Problem details |
Return the listing that follows exactly, with no pictures included.

**** Listed records

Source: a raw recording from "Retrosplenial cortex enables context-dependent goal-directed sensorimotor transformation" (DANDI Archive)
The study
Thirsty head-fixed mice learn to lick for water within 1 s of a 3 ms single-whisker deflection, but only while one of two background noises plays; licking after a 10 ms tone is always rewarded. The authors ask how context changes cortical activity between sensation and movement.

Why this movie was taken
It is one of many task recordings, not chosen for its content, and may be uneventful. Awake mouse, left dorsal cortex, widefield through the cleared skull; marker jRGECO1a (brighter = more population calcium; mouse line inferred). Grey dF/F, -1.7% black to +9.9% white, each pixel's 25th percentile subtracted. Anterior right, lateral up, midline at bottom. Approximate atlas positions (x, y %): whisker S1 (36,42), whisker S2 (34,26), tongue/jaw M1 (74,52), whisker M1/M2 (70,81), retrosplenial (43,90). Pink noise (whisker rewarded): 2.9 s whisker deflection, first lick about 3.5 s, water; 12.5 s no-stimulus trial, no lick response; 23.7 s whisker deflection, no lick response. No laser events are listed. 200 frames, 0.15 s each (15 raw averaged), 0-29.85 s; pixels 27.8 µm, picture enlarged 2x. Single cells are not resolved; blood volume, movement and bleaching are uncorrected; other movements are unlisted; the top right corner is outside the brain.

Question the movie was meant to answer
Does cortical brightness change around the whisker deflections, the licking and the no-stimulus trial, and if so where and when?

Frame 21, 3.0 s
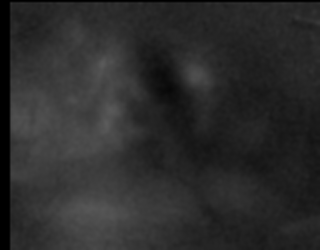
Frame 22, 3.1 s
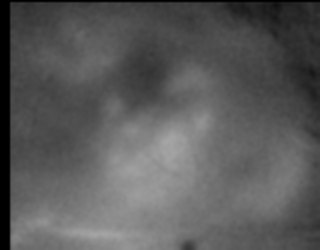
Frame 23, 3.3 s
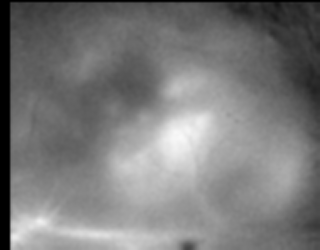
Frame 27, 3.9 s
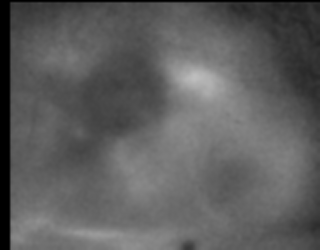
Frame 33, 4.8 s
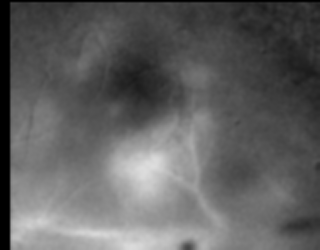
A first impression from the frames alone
The touch without a lick response triggers the same all-or-none limb and face surge, at least as strong as in the licked trial. Seen: both deflections are followed about 0.25-0.3 s later by an abrupt shared rise in forelimb, mouth and frontal cortex (3.1-3.3 s and 24.0-24.1 s). The second passes the display limit although no lick response is listed. Mouth cortex then falls sooner in the unlicked trial. Inference: the touch may start a stereotyped whole-body or orofacial action whose last step (tongue reaching the spout) is withheld, missed or late. On that reading, surge size would not encode the decision, and the persistence of mouth activity would reflect contact or drinking. A startle that recurs on every deflection is the main alternative. There is only one trial of each kind.

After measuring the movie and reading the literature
A touch without a recorded lick still ignites cortex
In one thirsty mouse, the single rewarded whisker touch without a recorded lick set off almost the same cortex-wide brightening as the licked touch in the same clip; a face and body movement is the likeliest cause, but no video or jaw or limb record was available to test it.

What is untested comes first. There is one rewarded touch without a recorded lick, and no jaw, tongue or paw video or raw spout trace. Cause and fate of the lick therefore remain inference, and 'all-or-none' or 'surge size does not encode the decision' cannot be drawn.

What is seen is clear. The mouse licked after the first whisker touch and not, by the record, after the second 21 s later. Both touches brightened whisker cortex within about 0.15-0.3 s and then, near 0.3 s, limb, mouth, tongue/jaw, frontal and retrosplenial cortex. Peaks match: hindlimb 8.6 vs 8.8%, tongue/jaw motor 8.1 vs 8.2%, whole field 5.0 vs 6.1%; mouth is equal or slightly lower. The maps correlate at 0.93, or 0.89 without clipped pixels and the sinus; four baselines agree. The no-stimulus trial did nothing. Mouth activity then fell sooner without a lick (1.05 vs 1.75 s) and limb areas dominated for about 3 s.

Across movies, 5 of 5 fully visible licked whisker or tone trials surge, in three mice, rewarded or not; one lick without a stimulus does not. Of three unlicked jRGECO1a touches only this one has a full surge; the others were in the unrewarded context, one under laser. Two touches in a tdTomato mouse gave nothing, although that mouse shows an unprompted 3.3% step of different pattern.

I favour a detected touch that launched a face-and-body movement without registered spout contact (55%). In PB188 the surge is up about 0.7 s before the listed lick, and the paper measures contact with a piezo sensor. Against confidence: texture outside the brain, my only motion hint, follows brightness (r 0.83); mouth dominance marks licking in this mouse but not in the other two; and a startle (28%), in the first minute of a session, is not excluded.

The paper analyses correct trials early and averages no-lick trials in a component analysis with a possibly movement-driven global component. The nearest work, PMC8285666, finds smaller responses in averaged misses; PMC8186564 finds widespread action activity absent in misses, and stimulus-evoked movements are known to drive cortical activity elsewhere. What is left is one vivid exception that averages would hide. The decisive test is all rewarded-context misses of this mouse aligned with video and the raw spout signal.

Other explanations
1. Real lick that was undetected or later than 1 s: about 25%, a sub-case of the 55% above. For: brief mouth-dominant phase like the unrewarded licked trial. Against a long late bout: mouth stays below HL from 0.9 to about 3.9 s. Needs the raw spout trace.
2. Startle, orienting or arousal reaction independent of choice: about 28%. For: limb dominance to about 3.6 s; the clip is from the first minute of the session (raw frames 2821-5820 of 552316). Against: 0 of 2 other unlicked jRGECO1a touches surge comparably, but both were in the unrewarded context and one under laser, so this rival is not excluded.
3. Covert plan or sensory/reward-expectation spread with no movement: about 9%. Against: 3 s of limb-dominated activity. For: retrosplenial and whisker cortex are among the areas larger in the unlicked trial.
4. Mostly blood, motion or stray light: about 8%. For: vessels and sinus brighten; texture tracks brightness; tdTomato shows an unprompted 3.2-3.3% whole-field step, so large non-calcium changes occur. Against: that step has another pattern (r -0.21 with hit, -0.34 with miss), touches in tdTomato give nothing, and onset is within 0.3 s. A late contribution is likely.
5. Surge size encodes no decision: cannot be tested with one trial each.

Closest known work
Nearest: PMC8285666 (opened, passages): same-lab widefield whisker detection with delayed licking; expert miss trials show smaller responses and diminished spread. Same: whisker touch, hits vs misses, dorsal cortex. Differs: averages; here one miss equals a hit. What is left as new is only this single-trial exception.
PMC13313688 (opened): source; averages lick and no-lick trials, names a global movement component.
PMC8186564 (opened): visual change task; widespread action activity follows body movement even before lick detection and is not seen in misses.
PMC9905016 (opened): sounds evoke stereotyped small body movements that explain evoked activity in visual cortex; no lick choice.
PMC13326863 (opened): tone-triggered whisking with whole-body twitches; auditory cortex cells.
PMC13733777 (opened): whisker Go/NoGo; alignment analysis on hits; defines misses, no such comparison in passages read.
PMC6859494 (opened): tongue/jaw motor neurons active with isolated small jaw movements.

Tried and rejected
- Repeated or spliced frames: none.
- Averaging and baseline: 15-frame averaging can blur onset by up to 0.15 s and hides order of areas, but cannot create a 3 s surge; subtracting one constant per pixel cannot create a change in time; the result survives four baselines. Choice of excerpt leaves n = 1.
- Display clipping or sinus: removed, r 0.89 and unlicked still larger.
- Corner texture as independent motion evidence: dropped, because it follows brightness.
- Mouth-over-limb phase as a general lick marker: dropped, fails in the other two mice.
- Spontaneous events as a pattern null: main-clip maximum 0.68; same mouse elsewhere 0.74.
- First summary script failed on a truncated trial and was rerun.
- Searches for misses with unregistered licks found no direct match.

********

Reply to the task |
Source: a raw recording from "Retrosplenial cortex enables context-dependent goal-directed sensorimotor transformation" (DANDI Archive)
The study
Thirsty head-fixed mice learn to lick for water within 1 s of a 3 ms single-whisker deflection, but only while one of two background noises plays; licking after a 10 ms tone is always rewarded. The authors ask how context changes cortical activity between sensation and movement.

Why this movie was taken
It is one of many task recordings, not chosen for its content, and may be uneventful. Awake mouse, left dorsal cortex, widefield through the cleared skull; marker jRGECO1a (brighter = more population calcium; mouse line inferred). Grey dF/F, -1.7% black to +9.9% white, each pixel's 25th percentile subtracted. Anterior right, lateral up, midline at bottom. Approximate atlas positions (x, y %): whisker S1 (36,42), whisker S2 (34,26), tongue/jaw M1 (74,52), whisker M1/M2 (70,81), retrosplenial (43,90). Pink noise (whisker rewarded): 2.9 s whisker deflection, first lick about 3.5 s, water; 12.5 s no-stimulus trial, no lick response; 23.7 s whisker deflection, no lick response. No laser events are listed. 200 frames, 0.15 s each (15 raw averaged), 0-29.85 s; pixels 27.8 µm, picture enlarged 2x. Single cells are not resolved; blood volume, movement and bleaching are uncorrected; other movements are unlisted; the top right corner is outside the brain.

Question the movie was meant to answer
Does cortical brightness change around the whisker deflections, the licking and the no-stimulus trial, and if so where and when?

Frame 21, 3.0 s
Frame 22, 3.1 s
Frame 23, 3.3 s
Frame 27, 3.9 s
Frame 33, 4.8 s
A first impression from the frames alone
The touch without a lick response triggers the same all-or-none limb and face surge, at least as strong as in the licked trial. Seen: both deflections are followed about 0.25-0.3 s later by an abrupt shared rise in forelimb, mouth and frontal cortex (3.1-3.3 s and 24.0-24.1 s). The second passes the display limit although no lick response is listed. Mouth cortex then falls sooner in the unlicked trial. Inference: the touch may start a stereotyped whole-body or orofacial action whose last step (tongue reaching the spout) is withheld, missed or late. On that reading, surge size would not encode the decision, and the persistence of mouth activity would reflect contact or drinking. A startle that recurs on every deflection is the main alternative. There is only one trial of each kind.

After measuring the movie and reading the literature
A touch without a recorded lick still ignites cortex
In one thirsty mouse, the single rewarded whisker touch without a recorded lick set off almost the same cortex-wide brightening as the licked touch in the same clip; a face and body movement is the likeliest cause, but no video or jaw or limb record was available to test it.

What is untested comes first. There is one rewarded touch without a recorded lick, and no jaw, tongue or paw video or raw spout trace. Cause and fate of the lick therefore remain inference, and 'all-or-none' or 'surge size does not encode the decision' cannot be drawn.

What is seen is clear. The mouse licked after the first whisker touch and not, by the record, after the second 21 s later. Both touches brightened whisker cortex within about 0.15-0.3 s and then, near 0.3 s, limb, mouth, tongue/jaw, frontal and retrosplenial cortex. Peaks match: hindlimb 8.6 vs 8.8%, tongue/jaw motor 8.1 vs 8.2%, whole field 5.0 vs 6.1%; mouth is equal or slightly lower. The maps correlate at 0.93, or 0.89 without clipped pixels and the sinus; four baselines agree. The no-stimulus trial did nothing. Mouth activity then fell sooner without a lick (1.05 vs 1.75 s) and limb areas dominated for about 3 s.

Across movies, 5 of 5 fully visible licked whisker or tone trials surge, in three mice, rewarded or not; one lick without a stimulus does not. Of three unlicked jRGECO1a touches only this one has a full surge; the others were in the unrewarded context, one under laser. Two touches in a tdTomato mouse gave nothing, although that mouse shows an unprompted 3.3% step of different pattern.

I favour a detected touch that launched a face-and-body movement without registered spout contact (55%). In PB188 the surge is up about 0.7 s before the listed lick, and the paper measures contact with a piezo sensor. Against confidence: texture outside the brain, my only motion hint, follows brightness (r 0.83); mouth dominance marks licking in this mouse but not in the other two; and a startle (28%), in the first minute of a session, is not excluded.

The paper analyses correct trials early and averages no-lick trials in a component analysis with a possibly movement-driven global component. The nearest work, PMC8285666, finds smaller responses in averaged misses; PMC8186564 finds widespread action activity absent in misses, and stimulus-evoked movements are known to drive cortical activity elsewhere. What is left is one vivid exception that averages would hide. The decisive test is all rewarded-context misses of this mouse aligned with video and the raw spout signal.

Other explanations
1. Real lick that was undetected or later than 1 s: about 25%, a sub-case of the 55% above. For: brief mouth-dominant phase like the unrewarded licked trial. Against a long late bout: mouth stays below HL from 0.9 to about 3.9 s. Needs the raw spout trace.
2. Startle, orienting or arousal reaction independent of choice: about 28%. For: limb dominance to about 3.6 s; the clip is from the first minute of the session (raw frames 2821-5820 of 552316). Against: 0 of 2 other unlicked jRGECO1a touches surge comparably, but both were in the unrewarded context and one under laser, so this rival is not excluded.
3. Covert plan or sensory/reward-expectation spread with no movement: about 9%. Against: 3 s of limb-dominated activity. For: retrosplenial and whisker cortex are among the areas larger in the unlicked trial.
4. Mostly blood, motion or stray light: about 8%. For: vessels and sinus brighten; texture tracks brightness; tdTomato shows an unprompted 3.2-3.3% whole-field step, so large non-calcium changes occur. Against: that step has another pattern (r -0.21 with hit, -0.34 with miss), touches in tdTomato give nothing, and onset is within 0.3 s. A late contribution is likely.
5. Surge size encodes no decision: cannot be tested with one trial each.

Closest known work
Nearest: PMC8285666 (opened, passages): same-lab widefield whisker detection with delayed licking; expert miss trials show smaller responses and diminished spread. Same: whisker touch, hits vs misses, dorsal cortex. Differs: averages; here one miss equals a hit. What is left as new is only this single-trial exception.
PMC13313688 (opened): source; averages lick and no-lick trials, names a global movement component.
PMC8186564 (opened): visual change task; widespread action activity follows body movement even before lick detection and is not seen in misses.
PMC9905016 (opened): sounds evoke stereotyped small body movements that explain evoked activity in visual cortex; no lick choice.
PMC13326863 (opened): tone-triggered whisking with whole-body twitches; auditory cortex cells.
PMC13733777 (opened): whisker Go/NoGo; alignment analysis on hits; defines misses, no such comparison in passages read.
PMC6859494 (opened): tongue/jaw motor neurons active with isolated small jaw movements.

Tried and rejected
- Repeated or spliced frames: none.
- Averaging and baseline: 15-frame averaging can blur onset by up to 0.15 s and hides order of areas, but cannot create a 3 s surge; subtracting one constant per pixel cannot create a change in time; the result survives four baselines. Choice of excerpt leaves n = 1.
- Display clipping or sinus: removed, r 0.89 and unlicked still larger.
- Corner texture as independent motion evidence: dropped, because it follows brightness.
- Mouth-over-limb phase as a general lick marker: dropped, fails in the other two mice.
- Spontaneous events as a pattern null: main-clip maximum 0.68; same mouse elsewhere 0.74.
- First summary script failed on a truncated trial and was rerun.
- Searches for misses with unregistered licks found no direct match.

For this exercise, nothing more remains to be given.